Nested lists must be within the <li> tag

Lists are extremely hard to generate properly. FOST.3™ translates the Mediawiki mark up into an internal representation which is then translated back out to Mediawiki when a page is edited³ [3You can see this in action if you use the forum/discussion system on this site. The generated Mediawiki is from the Mediawiki generator, not a copy of what was entered when writing the post.].

This is the legal way to create a nested bullet list:

<ol><li>First bullet
    <ol><li>Nested bullet</li></ol></li>
<li>Second bullet</li></ol>

Note that the nested list must be contained within the <li> element.
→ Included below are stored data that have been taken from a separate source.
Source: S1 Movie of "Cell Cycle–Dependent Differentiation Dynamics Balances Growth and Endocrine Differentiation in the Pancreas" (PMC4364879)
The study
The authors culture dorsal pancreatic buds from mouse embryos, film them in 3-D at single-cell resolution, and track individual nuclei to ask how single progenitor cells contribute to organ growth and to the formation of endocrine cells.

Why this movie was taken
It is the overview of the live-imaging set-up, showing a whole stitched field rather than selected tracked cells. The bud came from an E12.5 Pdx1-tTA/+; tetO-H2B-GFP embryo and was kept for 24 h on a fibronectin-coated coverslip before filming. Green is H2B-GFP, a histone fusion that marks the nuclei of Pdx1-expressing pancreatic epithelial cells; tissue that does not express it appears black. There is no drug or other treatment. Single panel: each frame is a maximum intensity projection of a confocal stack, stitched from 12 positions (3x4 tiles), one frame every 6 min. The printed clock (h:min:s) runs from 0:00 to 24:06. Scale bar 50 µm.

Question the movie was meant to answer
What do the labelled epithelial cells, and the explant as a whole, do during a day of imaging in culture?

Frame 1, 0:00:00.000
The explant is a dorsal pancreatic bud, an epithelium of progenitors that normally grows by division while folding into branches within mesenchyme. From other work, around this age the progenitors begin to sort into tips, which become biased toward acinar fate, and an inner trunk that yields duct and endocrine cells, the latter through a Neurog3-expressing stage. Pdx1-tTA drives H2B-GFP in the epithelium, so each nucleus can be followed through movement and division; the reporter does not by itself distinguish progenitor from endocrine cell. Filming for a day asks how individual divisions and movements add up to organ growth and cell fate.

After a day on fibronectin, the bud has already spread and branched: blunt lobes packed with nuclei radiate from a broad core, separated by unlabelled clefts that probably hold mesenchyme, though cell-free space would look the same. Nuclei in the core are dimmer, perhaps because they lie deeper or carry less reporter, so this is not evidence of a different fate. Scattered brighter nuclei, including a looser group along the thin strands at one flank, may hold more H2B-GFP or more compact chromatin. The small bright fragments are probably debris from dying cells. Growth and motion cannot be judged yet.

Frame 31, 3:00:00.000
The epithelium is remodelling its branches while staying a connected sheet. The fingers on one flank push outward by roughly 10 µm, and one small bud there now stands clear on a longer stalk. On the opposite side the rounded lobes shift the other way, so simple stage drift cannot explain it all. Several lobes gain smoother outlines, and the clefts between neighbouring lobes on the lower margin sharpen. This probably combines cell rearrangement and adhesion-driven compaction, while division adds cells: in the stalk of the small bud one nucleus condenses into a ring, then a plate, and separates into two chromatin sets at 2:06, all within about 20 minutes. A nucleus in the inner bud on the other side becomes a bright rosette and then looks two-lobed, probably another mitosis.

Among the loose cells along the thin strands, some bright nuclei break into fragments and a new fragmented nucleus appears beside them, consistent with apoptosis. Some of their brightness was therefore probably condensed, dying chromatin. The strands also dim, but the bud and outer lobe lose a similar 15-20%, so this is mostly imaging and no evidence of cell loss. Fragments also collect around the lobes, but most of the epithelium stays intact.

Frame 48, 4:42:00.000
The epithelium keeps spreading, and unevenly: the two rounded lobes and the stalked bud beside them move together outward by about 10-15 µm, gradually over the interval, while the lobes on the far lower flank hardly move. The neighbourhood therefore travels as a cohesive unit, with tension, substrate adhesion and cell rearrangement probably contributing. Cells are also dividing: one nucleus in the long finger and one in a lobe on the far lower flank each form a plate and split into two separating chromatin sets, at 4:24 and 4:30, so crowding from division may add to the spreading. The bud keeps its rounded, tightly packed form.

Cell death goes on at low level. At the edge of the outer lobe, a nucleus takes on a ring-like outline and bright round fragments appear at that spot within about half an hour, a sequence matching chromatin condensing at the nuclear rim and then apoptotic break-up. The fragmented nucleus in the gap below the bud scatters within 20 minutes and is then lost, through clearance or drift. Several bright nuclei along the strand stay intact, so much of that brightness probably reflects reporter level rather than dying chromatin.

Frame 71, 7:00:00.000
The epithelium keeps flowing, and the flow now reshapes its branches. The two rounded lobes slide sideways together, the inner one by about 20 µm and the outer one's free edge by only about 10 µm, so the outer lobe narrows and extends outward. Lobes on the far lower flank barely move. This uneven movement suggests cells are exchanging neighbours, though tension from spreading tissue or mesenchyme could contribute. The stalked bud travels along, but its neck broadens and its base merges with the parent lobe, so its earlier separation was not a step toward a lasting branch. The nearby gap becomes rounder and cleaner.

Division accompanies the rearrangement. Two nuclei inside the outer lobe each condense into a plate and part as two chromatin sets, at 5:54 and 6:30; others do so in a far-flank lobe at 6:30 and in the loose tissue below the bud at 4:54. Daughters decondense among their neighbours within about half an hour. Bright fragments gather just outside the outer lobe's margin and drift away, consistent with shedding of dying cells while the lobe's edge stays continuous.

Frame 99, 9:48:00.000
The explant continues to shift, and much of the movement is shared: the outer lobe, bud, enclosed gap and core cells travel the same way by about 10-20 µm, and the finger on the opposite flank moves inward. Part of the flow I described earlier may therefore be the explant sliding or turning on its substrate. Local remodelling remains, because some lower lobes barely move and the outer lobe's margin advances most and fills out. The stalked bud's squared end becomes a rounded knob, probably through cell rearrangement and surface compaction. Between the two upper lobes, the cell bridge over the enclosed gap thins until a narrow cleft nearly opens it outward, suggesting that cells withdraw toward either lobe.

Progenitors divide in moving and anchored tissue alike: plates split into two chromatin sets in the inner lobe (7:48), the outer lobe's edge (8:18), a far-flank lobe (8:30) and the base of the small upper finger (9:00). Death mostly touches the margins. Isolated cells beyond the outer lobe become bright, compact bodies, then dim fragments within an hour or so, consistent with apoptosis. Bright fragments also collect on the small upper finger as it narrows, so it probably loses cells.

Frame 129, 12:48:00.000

This means that different logic must be used to generate the outermost list and the nested lists because the <p> elements cannot contain the outermost <ul>/<ol> element.
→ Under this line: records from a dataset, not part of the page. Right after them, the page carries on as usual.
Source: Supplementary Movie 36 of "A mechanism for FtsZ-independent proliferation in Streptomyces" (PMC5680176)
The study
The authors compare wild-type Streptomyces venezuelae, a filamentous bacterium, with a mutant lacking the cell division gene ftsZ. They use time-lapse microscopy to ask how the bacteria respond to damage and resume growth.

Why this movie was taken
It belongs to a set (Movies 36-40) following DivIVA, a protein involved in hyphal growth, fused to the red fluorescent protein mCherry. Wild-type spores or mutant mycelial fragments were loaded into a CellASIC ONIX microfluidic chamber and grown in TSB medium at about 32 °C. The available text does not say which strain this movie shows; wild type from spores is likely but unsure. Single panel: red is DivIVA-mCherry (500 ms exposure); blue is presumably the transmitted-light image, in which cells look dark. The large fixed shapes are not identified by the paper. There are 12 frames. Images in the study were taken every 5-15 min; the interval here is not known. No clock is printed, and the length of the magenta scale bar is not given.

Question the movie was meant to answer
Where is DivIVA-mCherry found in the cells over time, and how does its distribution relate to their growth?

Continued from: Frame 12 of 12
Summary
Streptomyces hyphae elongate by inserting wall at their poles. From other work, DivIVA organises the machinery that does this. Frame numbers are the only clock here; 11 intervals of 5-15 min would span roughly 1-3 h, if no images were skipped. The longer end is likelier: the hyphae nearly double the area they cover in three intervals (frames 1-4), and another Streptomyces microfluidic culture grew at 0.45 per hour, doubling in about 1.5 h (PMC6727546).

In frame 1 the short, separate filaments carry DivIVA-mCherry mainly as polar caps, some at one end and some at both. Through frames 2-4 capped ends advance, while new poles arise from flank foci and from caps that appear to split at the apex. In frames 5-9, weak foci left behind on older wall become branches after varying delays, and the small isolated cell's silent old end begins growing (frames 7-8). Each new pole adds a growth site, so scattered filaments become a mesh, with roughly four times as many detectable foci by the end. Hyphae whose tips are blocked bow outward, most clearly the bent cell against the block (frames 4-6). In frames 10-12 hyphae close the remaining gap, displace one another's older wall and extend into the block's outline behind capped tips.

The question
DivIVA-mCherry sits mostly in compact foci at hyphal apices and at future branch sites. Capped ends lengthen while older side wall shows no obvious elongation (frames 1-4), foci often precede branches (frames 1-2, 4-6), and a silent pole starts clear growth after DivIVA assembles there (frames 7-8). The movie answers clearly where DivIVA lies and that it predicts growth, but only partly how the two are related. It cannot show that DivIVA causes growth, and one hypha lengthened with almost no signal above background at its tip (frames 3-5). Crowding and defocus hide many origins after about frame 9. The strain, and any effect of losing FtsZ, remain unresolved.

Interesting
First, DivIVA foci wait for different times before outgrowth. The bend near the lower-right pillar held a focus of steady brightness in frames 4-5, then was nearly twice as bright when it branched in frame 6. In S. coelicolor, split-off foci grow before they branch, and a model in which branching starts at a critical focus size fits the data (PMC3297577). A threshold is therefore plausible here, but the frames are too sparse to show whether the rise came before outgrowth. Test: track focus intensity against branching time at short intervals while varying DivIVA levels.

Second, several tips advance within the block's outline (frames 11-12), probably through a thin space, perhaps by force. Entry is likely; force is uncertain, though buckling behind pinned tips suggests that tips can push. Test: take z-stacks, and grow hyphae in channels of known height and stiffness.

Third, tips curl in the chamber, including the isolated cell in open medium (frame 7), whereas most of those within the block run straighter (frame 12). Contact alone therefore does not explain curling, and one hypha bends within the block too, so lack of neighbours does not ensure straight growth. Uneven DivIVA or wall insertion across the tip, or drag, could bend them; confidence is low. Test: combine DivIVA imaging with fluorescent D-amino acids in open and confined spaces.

  1. Allow the <ul> and <ol> tags to be included within the previous <p> tag. This has the advantage that now the list always starts within the logically outer content carrying tag.
  2. Simply allow <ul> and <ol> tags to contain child <ul> and <ol> tags as well as <li> tags. Most user agents already deal properly with this situation because so many web sites contain it already. It should be a relatively simple affair to codify this in the standard:
<ol><li>First bullet</li>
  <ol><li>Nested bullet</li></ol>
<li>Second bullet</li></ol>

Placement of <input type=“hidden” … /> is the same as other <input> sub-types

One of the advantages of using a framework is that it should be able to handle a lot of the common functions needed in the interaction between HTTP and HTML. One of these is preserving state across requests and making sure that interactions that are idempotent from the user's point of view actually are idempotent. The way to deal with this is most often done through hidden fields within forms.

The problem is of course that the part of the code that deals with automating the output of these hidden fields is rarely in the same place as the code that deals with the other fields that go into the form. For example, hidden fields used to guard against double submission will often be generated by the framework at the point where the <form> element is generated.
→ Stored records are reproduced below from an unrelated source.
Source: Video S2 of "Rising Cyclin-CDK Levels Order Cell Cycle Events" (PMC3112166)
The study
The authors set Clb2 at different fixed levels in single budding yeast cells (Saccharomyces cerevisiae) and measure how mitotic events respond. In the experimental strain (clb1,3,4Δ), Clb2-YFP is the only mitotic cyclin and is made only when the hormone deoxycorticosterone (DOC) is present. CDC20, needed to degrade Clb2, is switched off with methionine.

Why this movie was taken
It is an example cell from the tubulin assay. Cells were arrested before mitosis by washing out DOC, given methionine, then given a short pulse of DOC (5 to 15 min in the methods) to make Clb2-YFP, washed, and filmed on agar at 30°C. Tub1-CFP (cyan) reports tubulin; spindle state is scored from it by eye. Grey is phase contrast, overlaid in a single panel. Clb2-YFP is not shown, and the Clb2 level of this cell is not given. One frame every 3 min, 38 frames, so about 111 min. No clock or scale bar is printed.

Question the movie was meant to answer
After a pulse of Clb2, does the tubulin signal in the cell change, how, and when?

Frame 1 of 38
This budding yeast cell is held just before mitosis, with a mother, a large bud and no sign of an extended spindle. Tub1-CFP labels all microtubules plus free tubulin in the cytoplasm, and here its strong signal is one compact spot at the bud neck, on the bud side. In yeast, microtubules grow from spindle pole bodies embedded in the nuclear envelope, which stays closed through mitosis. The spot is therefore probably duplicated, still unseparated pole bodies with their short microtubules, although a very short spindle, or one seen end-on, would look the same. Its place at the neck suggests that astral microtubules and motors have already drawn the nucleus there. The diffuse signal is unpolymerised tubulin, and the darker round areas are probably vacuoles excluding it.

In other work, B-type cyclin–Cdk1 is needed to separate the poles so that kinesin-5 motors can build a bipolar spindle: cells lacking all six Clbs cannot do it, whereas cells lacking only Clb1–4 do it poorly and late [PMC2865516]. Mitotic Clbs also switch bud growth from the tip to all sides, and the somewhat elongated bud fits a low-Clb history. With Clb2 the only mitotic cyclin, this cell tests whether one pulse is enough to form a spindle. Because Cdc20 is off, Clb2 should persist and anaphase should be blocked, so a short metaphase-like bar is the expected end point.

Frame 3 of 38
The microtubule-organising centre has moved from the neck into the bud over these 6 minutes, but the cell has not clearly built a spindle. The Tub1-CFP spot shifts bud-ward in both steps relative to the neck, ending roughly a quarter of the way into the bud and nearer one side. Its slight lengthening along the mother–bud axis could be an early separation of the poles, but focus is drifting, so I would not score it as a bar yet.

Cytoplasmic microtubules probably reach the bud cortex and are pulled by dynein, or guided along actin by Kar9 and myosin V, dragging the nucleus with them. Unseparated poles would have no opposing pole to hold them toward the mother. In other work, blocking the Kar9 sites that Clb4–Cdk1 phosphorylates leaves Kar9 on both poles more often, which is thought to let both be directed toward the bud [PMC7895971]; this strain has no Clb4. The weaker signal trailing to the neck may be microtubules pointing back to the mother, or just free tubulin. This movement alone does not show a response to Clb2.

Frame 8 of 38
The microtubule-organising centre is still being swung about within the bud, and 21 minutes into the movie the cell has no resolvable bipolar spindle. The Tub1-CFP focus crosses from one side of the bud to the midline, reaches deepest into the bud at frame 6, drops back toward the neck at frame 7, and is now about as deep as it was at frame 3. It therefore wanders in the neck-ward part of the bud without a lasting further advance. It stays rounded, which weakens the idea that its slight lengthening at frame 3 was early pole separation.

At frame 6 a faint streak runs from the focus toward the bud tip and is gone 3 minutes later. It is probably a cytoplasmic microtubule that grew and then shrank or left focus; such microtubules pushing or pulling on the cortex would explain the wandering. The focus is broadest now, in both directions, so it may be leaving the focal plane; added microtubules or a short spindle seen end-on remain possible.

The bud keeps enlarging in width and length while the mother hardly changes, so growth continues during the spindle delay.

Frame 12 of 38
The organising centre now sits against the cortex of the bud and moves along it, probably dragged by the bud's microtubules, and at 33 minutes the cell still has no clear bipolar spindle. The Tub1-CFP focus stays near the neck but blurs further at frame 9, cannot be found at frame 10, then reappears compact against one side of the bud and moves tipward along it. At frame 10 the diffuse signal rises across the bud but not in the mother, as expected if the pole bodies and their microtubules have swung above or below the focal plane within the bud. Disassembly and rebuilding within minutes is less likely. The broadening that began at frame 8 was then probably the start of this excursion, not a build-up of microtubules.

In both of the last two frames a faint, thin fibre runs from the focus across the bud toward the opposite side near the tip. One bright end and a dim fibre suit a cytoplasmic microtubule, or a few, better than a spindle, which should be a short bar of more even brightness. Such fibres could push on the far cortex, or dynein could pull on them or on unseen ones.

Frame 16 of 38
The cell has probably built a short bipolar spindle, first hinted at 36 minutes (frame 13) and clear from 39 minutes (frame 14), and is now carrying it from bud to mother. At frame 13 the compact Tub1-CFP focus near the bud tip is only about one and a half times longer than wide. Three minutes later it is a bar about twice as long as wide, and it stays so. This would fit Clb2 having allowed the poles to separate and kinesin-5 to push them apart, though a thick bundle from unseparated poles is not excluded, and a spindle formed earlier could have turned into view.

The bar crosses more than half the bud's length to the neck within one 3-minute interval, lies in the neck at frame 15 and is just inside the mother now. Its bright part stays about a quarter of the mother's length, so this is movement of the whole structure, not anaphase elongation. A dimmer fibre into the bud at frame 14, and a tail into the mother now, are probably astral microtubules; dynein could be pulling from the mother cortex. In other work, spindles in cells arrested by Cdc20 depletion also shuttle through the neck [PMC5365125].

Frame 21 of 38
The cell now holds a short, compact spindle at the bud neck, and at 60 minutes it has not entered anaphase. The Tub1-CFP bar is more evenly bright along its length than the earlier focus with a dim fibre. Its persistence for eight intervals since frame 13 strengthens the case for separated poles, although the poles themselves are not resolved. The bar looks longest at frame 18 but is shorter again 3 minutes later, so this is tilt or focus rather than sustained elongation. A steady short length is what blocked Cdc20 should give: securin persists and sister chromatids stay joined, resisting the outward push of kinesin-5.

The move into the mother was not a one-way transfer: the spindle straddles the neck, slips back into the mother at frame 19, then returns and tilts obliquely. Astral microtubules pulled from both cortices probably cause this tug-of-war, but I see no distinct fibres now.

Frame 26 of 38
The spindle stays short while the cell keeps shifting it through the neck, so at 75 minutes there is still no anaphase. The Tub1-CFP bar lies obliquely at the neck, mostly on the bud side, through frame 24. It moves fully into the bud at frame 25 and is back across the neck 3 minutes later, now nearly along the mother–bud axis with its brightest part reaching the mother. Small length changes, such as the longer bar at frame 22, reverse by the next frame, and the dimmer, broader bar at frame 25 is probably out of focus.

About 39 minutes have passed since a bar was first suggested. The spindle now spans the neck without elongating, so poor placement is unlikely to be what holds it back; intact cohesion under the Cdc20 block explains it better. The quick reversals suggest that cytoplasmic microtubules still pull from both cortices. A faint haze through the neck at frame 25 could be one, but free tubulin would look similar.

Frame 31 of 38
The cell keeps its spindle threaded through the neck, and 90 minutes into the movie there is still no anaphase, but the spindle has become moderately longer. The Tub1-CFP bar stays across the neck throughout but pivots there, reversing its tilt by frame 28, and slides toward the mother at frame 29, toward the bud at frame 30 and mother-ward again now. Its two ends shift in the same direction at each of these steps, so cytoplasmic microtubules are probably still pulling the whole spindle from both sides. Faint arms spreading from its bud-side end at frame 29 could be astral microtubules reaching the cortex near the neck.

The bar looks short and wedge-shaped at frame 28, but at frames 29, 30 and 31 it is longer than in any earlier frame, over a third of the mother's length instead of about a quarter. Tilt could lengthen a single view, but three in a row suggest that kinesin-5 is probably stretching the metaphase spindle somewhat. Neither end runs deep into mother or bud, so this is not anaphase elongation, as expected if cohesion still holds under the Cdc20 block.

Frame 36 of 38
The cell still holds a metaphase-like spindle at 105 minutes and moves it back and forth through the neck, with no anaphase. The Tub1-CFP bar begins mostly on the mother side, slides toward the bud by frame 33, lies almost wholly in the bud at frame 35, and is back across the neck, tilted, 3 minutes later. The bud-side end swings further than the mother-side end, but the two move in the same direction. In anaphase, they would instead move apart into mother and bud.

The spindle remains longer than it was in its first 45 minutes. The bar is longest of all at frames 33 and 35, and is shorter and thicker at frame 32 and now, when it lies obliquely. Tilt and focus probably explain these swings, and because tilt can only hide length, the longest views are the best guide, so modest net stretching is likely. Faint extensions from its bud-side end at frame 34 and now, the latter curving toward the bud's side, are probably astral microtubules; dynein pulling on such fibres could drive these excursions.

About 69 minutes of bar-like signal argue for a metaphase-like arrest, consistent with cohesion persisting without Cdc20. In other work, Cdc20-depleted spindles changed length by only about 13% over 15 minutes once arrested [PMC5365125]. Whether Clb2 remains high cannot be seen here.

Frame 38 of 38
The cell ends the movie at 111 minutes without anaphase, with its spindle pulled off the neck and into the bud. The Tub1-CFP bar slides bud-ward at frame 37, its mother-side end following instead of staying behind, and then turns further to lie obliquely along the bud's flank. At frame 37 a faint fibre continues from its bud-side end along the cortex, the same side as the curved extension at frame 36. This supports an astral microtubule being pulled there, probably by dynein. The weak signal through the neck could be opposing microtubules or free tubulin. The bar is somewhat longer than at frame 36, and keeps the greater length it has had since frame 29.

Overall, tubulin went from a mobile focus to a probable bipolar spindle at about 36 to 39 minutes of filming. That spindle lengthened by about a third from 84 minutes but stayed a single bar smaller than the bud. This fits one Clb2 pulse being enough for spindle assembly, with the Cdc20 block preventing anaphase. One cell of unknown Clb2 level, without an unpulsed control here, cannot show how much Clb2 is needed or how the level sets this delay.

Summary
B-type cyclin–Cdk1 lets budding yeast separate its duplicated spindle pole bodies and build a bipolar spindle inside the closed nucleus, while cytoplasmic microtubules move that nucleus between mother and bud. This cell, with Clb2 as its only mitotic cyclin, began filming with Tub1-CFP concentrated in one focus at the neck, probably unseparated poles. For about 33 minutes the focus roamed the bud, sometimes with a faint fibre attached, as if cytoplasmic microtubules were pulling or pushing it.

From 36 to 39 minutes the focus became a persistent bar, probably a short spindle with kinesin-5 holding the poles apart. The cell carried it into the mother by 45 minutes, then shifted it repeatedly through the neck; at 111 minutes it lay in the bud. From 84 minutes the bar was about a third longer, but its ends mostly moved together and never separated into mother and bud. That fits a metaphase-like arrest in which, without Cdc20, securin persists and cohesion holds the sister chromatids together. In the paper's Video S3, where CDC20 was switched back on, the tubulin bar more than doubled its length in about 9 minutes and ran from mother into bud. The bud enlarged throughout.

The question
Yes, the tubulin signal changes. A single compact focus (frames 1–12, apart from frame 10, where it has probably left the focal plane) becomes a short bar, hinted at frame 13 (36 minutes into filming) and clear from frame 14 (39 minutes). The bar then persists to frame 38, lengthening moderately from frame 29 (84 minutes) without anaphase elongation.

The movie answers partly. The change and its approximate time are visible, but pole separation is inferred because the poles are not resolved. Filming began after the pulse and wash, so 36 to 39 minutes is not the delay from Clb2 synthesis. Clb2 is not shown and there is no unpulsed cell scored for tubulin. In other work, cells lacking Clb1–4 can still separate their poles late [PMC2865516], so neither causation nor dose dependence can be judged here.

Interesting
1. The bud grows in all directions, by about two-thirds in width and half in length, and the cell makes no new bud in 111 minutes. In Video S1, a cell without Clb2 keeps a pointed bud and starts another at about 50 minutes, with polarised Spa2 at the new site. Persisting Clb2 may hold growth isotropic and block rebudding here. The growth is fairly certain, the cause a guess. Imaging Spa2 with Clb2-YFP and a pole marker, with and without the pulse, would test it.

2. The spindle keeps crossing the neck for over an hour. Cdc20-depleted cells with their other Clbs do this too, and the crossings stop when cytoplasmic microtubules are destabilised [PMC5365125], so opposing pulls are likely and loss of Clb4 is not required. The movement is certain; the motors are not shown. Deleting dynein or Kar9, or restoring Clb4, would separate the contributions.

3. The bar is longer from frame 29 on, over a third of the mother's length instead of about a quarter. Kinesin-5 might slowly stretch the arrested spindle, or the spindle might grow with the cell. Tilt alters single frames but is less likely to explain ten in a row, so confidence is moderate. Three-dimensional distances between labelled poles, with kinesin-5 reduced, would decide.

The locations that it is legal to have a <form> element isn't the same as the locations that are allowed <input type=“hidden” … /> elements. This means that the framework must remember the hidden fields and place them when it places other <input> elements. This in turn makes the location of all of the <input> elements unpredictable which means that using <input> nested inside <label> elements, for example, is liable to break.


  1. Provide a special container tag which is only allowed to contain <input type=“hidden” … /> elements and is not rendered.
  2. Allow <input type=“hidden” … /> elements to appear anywhere in the HTML stream.
  3. Allow <input type=“hidden” … /> elements to appear immediately after a <form> tag or before a </form> tag.